= EXERCISE DETAILS =
Scan the lines below for "organelle" and copy the matches.

<<<<

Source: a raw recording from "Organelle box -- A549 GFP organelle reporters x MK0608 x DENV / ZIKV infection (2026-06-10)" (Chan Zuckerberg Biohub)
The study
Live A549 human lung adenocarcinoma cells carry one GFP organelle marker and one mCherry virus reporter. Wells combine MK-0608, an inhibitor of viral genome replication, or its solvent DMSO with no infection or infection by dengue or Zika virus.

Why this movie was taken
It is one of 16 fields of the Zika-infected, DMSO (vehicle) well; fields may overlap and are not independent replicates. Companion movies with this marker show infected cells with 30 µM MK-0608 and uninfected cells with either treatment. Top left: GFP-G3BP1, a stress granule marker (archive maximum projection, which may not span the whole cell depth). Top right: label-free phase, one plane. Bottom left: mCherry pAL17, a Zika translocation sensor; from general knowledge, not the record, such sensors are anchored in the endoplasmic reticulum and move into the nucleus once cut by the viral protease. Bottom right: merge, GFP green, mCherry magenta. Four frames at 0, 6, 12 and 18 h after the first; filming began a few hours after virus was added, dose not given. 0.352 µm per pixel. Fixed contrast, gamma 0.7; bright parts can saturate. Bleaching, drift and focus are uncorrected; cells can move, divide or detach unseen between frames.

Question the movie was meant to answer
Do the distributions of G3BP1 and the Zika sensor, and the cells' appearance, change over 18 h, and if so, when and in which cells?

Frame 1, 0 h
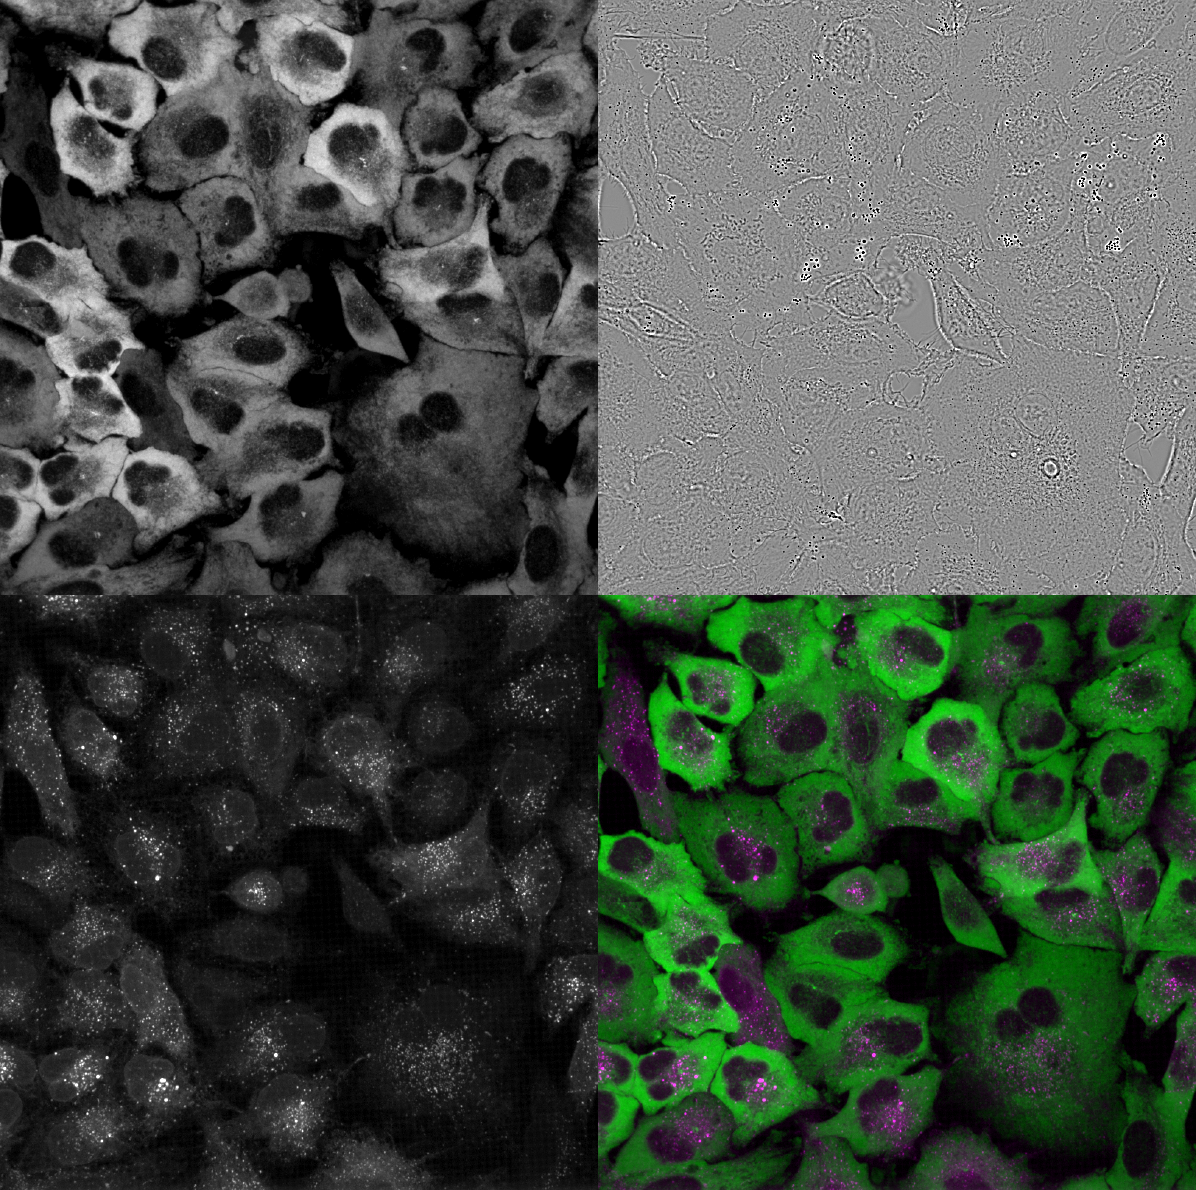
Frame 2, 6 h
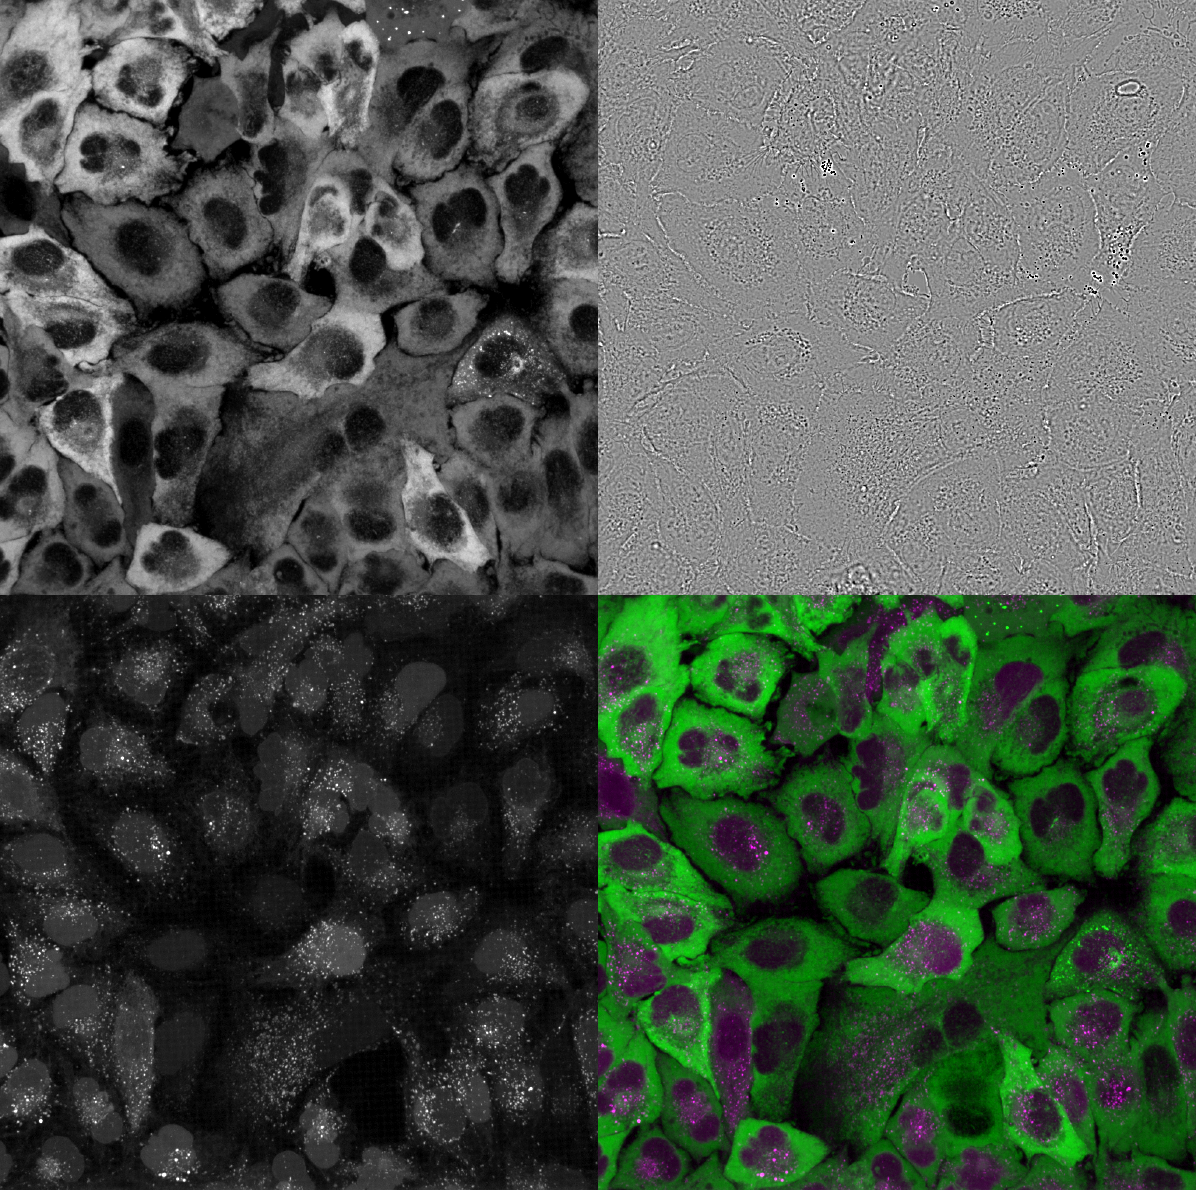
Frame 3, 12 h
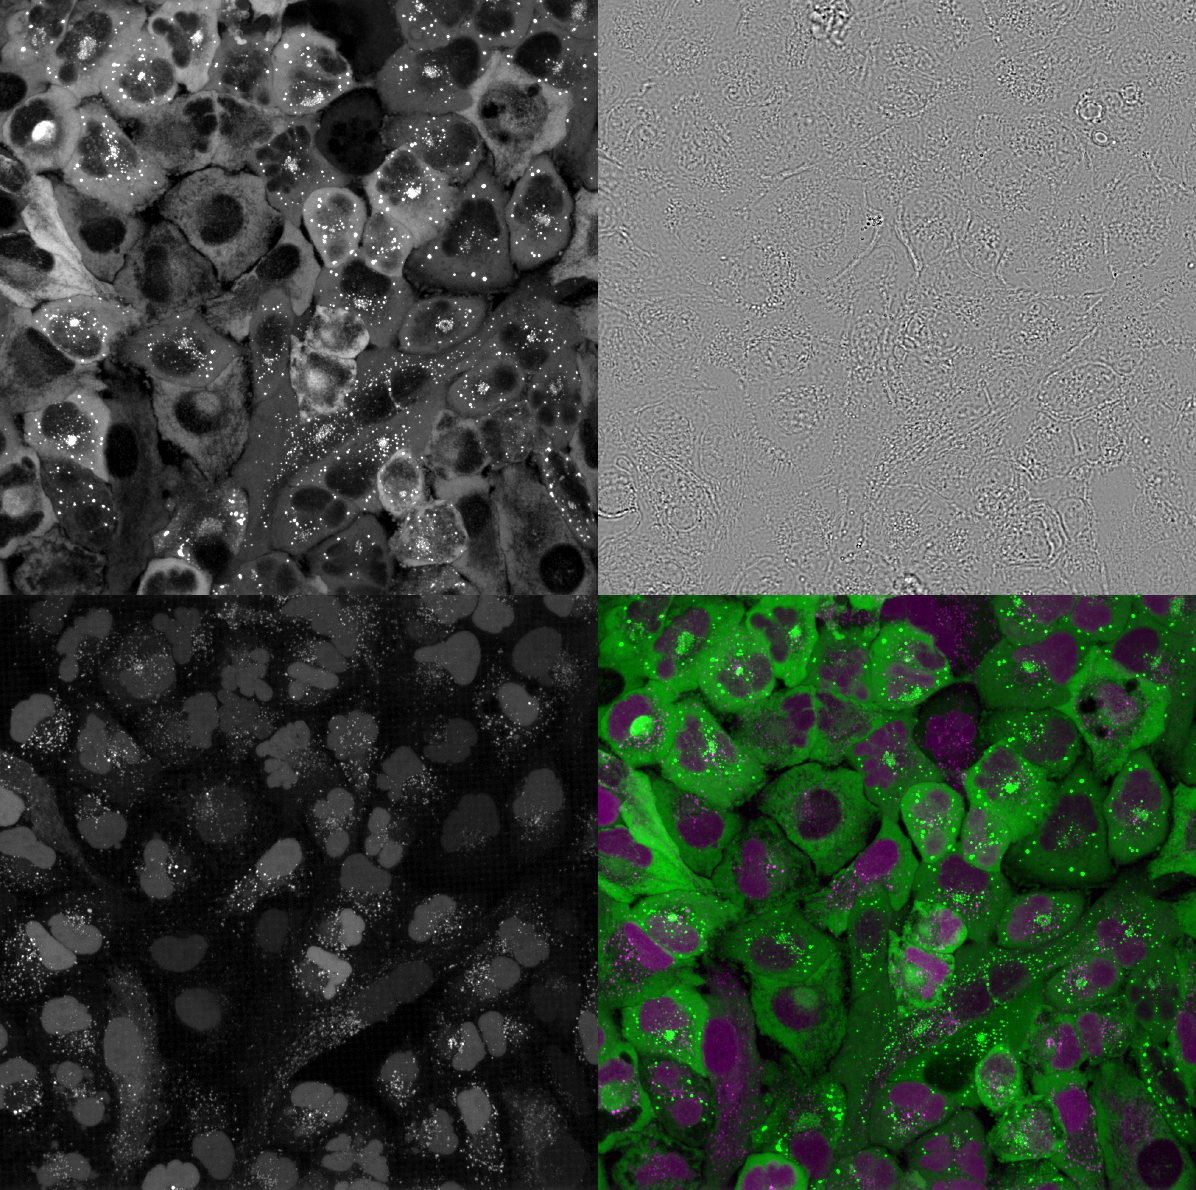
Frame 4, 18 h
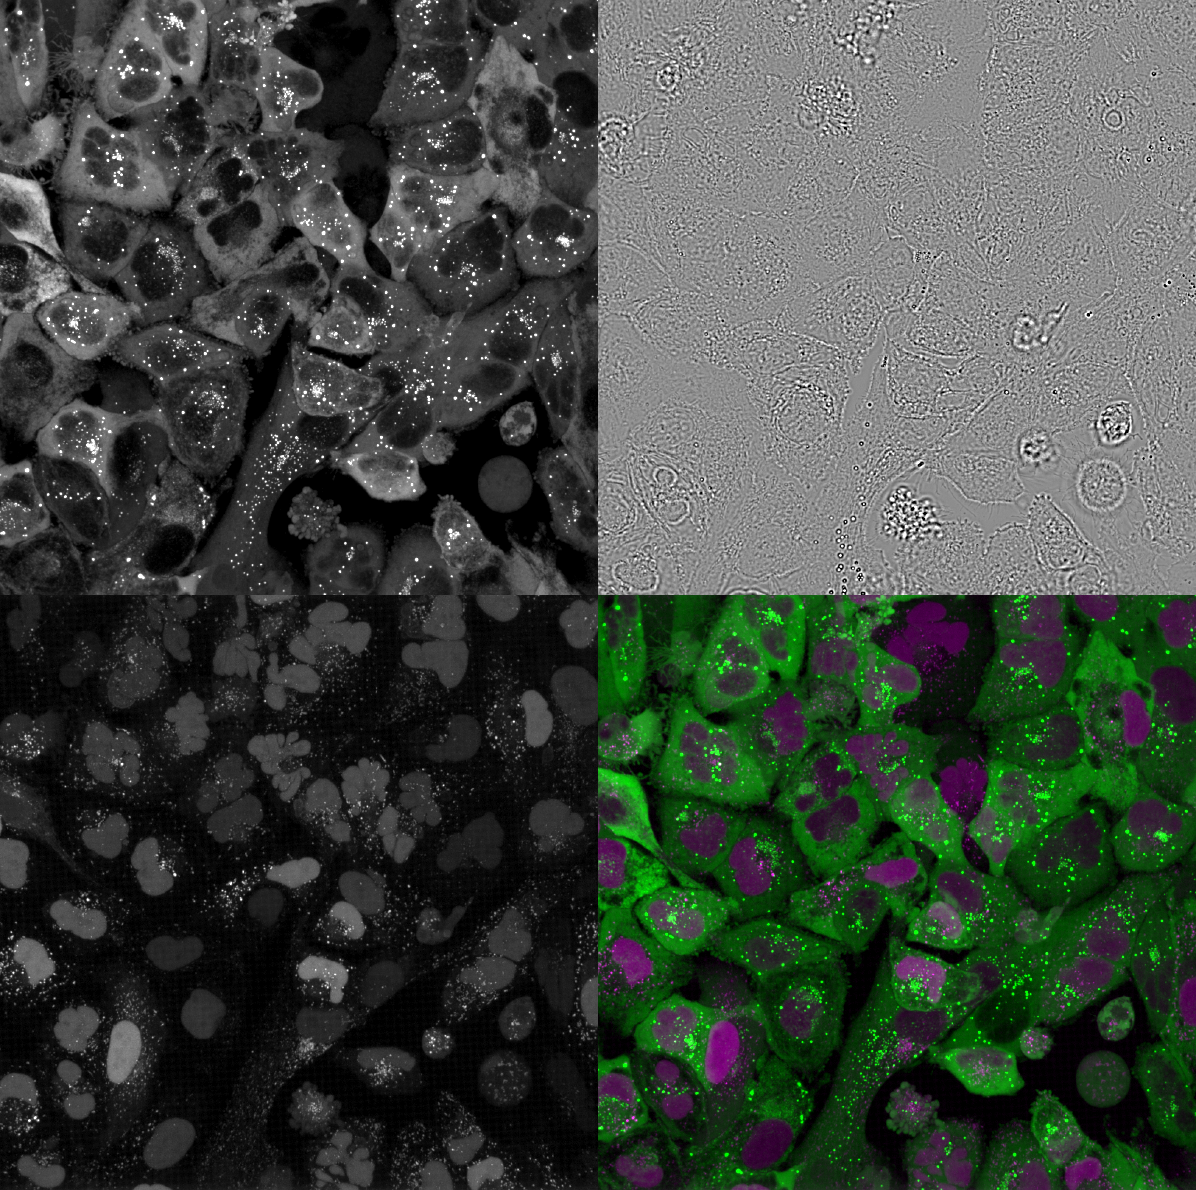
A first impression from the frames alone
Many cells condense G3BP1 in one interval, at least 6 h after most nuclei have filled with sensor, and the pairing within single cells is loose. Seen: most measurable nuclei are sensor-enriched at 6 h while G3BP1 is almost everywhere dispersed. Foci become common only at 12 h, including in the giant cell with weak nuclear sensor and in a cell with no detectable sensor. Some cells with bright nuclei stay dispersed. Known: PKR responds to double-stranded RNA, not to protease, and PKR-dependent eIF2α phosphorylation is reported to be late in Zika-infected A549 cells. Inference: condensation may follow a separate trigger, such as exposure of hidden RNA, interferon priming of PKR, or loss of a viral block on granules, and not cumulative protease output. A trigger shared between cells would explain the common timing.

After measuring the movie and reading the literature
Zika protease sensor rises before stress-granule foci
Across three fields of one Zika-infected well, 25 of 117 measured nuclei had taken up a viral-protease sensor at 6 h when only 7 showed G3BP1 foci, rising to 61 and 46 of 111 at 12 h, but the two signs matched only loosely and their order within single cells was not resolved.

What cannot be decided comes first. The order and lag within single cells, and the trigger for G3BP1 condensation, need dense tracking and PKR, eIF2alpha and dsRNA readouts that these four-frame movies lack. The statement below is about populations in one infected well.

>>>>

= WRITTEN REPLY =
Source: a raw recording from "Organelle box -- A549 GFP organelle reporters x MK0608 x DENV / ZIKV infection (2026-06-10)" (Chan Zuckerberg Biohub)
Live A549 human lung adenocarcinoma cells carry one GFP organelle marker and one mCherry virus reporter. Wells combine MK-0608, an inhibitor of viral genome replication, or its solvent DMSO with no infection or infection by dengue or Zika virus.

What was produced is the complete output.